(What is required):
Restrict the output to the lines below starting at the one that contains "Frame 1, 0 h" and ending at the one that contains "Frame 2, 6 h", and restate them word for word, both ends included.

━━ Supplied information

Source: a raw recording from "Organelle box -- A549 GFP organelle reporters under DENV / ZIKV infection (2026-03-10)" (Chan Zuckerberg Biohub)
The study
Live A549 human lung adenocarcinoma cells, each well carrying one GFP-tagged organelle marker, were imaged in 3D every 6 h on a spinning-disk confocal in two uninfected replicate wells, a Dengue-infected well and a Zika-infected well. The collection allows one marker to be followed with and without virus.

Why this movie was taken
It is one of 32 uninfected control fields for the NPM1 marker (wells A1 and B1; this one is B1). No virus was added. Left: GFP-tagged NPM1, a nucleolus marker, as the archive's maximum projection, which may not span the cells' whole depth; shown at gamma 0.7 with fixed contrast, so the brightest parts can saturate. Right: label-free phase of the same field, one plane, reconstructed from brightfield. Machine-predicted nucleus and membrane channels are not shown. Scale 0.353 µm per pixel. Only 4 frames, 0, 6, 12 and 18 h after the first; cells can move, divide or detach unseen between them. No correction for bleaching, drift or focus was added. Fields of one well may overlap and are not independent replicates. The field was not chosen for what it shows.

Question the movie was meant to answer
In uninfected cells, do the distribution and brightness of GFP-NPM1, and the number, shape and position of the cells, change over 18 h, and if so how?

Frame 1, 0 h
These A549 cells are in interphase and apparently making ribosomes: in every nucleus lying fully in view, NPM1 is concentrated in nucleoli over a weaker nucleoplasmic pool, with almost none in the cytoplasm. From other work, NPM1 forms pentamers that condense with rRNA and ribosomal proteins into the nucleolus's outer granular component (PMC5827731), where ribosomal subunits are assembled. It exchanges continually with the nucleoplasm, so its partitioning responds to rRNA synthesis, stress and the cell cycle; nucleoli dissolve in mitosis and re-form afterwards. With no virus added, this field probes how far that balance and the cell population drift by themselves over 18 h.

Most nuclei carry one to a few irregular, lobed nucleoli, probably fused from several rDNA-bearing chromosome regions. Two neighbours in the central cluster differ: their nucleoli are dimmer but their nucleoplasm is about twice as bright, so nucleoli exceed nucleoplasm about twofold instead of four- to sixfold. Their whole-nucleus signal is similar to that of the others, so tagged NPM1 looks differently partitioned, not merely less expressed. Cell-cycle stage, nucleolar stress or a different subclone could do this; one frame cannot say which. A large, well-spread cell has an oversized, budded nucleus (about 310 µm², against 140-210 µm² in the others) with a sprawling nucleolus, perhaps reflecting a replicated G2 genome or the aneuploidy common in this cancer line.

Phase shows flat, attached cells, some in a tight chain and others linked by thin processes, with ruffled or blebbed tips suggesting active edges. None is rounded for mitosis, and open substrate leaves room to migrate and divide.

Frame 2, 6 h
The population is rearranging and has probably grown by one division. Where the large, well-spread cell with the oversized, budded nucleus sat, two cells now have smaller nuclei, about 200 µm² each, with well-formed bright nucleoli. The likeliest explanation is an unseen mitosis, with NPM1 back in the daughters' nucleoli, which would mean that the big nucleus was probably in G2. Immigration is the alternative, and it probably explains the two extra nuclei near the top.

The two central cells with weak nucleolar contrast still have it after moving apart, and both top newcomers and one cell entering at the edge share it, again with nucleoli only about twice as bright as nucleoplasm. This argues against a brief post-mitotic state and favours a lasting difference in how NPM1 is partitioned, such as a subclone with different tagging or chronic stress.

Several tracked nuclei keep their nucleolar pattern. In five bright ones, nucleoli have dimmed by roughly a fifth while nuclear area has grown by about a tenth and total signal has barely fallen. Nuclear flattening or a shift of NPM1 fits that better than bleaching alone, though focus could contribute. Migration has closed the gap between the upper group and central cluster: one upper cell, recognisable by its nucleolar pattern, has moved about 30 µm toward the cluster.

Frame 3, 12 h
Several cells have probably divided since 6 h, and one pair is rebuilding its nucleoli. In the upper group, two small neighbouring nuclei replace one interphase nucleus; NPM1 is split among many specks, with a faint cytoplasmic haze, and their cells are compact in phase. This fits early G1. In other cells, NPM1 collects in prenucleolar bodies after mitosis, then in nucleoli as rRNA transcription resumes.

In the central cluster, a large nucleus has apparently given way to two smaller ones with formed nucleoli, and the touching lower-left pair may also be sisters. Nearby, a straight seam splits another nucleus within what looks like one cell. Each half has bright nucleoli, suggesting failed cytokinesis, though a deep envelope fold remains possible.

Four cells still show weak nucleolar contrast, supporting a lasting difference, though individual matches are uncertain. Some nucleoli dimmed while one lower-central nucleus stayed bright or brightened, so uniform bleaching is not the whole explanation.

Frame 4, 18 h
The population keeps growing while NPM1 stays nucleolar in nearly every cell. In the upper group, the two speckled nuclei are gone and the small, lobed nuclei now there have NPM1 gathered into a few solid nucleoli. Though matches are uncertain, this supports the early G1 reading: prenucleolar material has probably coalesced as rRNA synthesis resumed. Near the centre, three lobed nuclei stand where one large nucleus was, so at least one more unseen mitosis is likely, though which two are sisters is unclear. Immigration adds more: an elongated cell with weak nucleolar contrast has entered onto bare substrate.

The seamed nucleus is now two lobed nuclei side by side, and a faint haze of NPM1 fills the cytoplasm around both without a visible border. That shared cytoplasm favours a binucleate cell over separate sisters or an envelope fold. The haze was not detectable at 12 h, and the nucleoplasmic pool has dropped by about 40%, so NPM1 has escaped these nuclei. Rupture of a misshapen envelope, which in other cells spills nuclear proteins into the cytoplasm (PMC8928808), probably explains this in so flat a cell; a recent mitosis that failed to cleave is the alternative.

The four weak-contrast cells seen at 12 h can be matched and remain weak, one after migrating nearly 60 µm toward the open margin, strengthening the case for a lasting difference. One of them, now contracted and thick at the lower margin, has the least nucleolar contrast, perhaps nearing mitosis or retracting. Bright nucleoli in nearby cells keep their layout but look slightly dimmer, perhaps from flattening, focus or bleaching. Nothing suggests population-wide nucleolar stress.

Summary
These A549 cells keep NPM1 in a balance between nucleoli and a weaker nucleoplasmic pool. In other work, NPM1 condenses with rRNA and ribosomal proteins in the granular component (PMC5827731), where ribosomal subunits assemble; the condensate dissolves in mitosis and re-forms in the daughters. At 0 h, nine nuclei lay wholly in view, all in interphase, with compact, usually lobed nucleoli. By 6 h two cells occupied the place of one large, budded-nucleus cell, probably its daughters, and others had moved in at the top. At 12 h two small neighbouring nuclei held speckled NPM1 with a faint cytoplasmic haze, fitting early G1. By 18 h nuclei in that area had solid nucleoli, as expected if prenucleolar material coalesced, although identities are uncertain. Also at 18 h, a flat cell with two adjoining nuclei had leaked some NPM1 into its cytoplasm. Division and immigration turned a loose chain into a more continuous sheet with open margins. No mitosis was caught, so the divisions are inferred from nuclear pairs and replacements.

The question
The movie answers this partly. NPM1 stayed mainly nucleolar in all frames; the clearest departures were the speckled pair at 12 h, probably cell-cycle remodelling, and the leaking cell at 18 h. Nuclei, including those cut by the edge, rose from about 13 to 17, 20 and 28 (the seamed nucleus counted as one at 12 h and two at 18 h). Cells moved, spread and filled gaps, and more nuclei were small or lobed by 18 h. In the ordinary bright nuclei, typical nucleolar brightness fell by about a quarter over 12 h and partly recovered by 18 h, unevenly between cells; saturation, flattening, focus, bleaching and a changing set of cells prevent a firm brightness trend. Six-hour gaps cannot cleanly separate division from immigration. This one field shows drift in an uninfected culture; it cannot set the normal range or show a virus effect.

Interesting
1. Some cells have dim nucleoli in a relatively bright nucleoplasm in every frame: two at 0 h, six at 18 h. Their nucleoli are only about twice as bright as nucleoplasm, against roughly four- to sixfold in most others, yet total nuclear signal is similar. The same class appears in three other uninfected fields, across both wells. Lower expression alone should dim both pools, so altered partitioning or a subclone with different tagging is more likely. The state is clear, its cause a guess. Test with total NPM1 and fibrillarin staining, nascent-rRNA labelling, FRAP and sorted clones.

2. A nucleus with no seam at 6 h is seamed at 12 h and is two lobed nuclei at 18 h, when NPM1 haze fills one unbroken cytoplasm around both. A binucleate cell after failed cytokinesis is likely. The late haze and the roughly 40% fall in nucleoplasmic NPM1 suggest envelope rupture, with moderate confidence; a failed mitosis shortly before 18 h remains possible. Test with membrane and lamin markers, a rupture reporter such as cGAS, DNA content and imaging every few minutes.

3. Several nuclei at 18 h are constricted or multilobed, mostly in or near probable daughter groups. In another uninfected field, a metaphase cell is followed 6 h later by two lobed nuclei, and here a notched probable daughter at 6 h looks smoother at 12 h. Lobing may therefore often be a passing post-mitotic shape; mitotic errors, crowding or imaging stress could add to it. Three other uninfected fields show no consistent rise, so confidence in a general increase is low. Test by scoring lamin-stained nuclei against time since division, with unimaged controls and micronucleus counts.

━━━━

(Finished exercise):
Frame 1, 0 h
These A549 cells are in interphase and apparently making ribosomes: in every nucleus lying fully in view, NPM1 is concentrated in nucleoli over a weaker nucleoplasmic pool, with almost none in the cytoplasm. From other work, NPM1 forms pentamers that condense with rRNA and ribosomal proteins into the nucleolus's outer granular component (PMC5827731), where ribosomal subunits are assembled. It exchanges continually with the nucleoplasm, so its partitioning responds to rRNA synthesis, stress and the cell cycle; nucleoli dissolve in mitosis and re-form afterwards. With no virus added, this field probes how far that balance and the cell population drift by themselves over 18 h.

Most nuclei carry one to a few irregular, lobed nucleoli, probably fused from several rDNA-bearing chromosome regions. Two neighbours in the central cluster differ: their nucleoli are dimmer but their nucleoplasm is about twice as bright, so nucleoli exceed nucleoplasm about twofold instead of four- to sixfold. Their whole-nucleus signal is similar to that of the others, so tagged NPM1 looks differently partitioned, not merely less expressed. Cell-cycle stage, nucleolar stress or a different subclone could do this; one frame cannot say which. A large, well-spread cell has an oversized, budded nucleus (about 310 µm², against 140-210 µm² in the others) with a sprawling nucleolus, perhaps reflecting a replicated G2 genome or the aneuploidy common in this cancer line.

Phase shows flat, attached cells, some in a tight chain and others linked by thin processes, with ruffled or blebbed tips suggesting active edges. None is rounded for mitosis, and open substrate leaves room to migrate and divide.

Frame 2, 6 h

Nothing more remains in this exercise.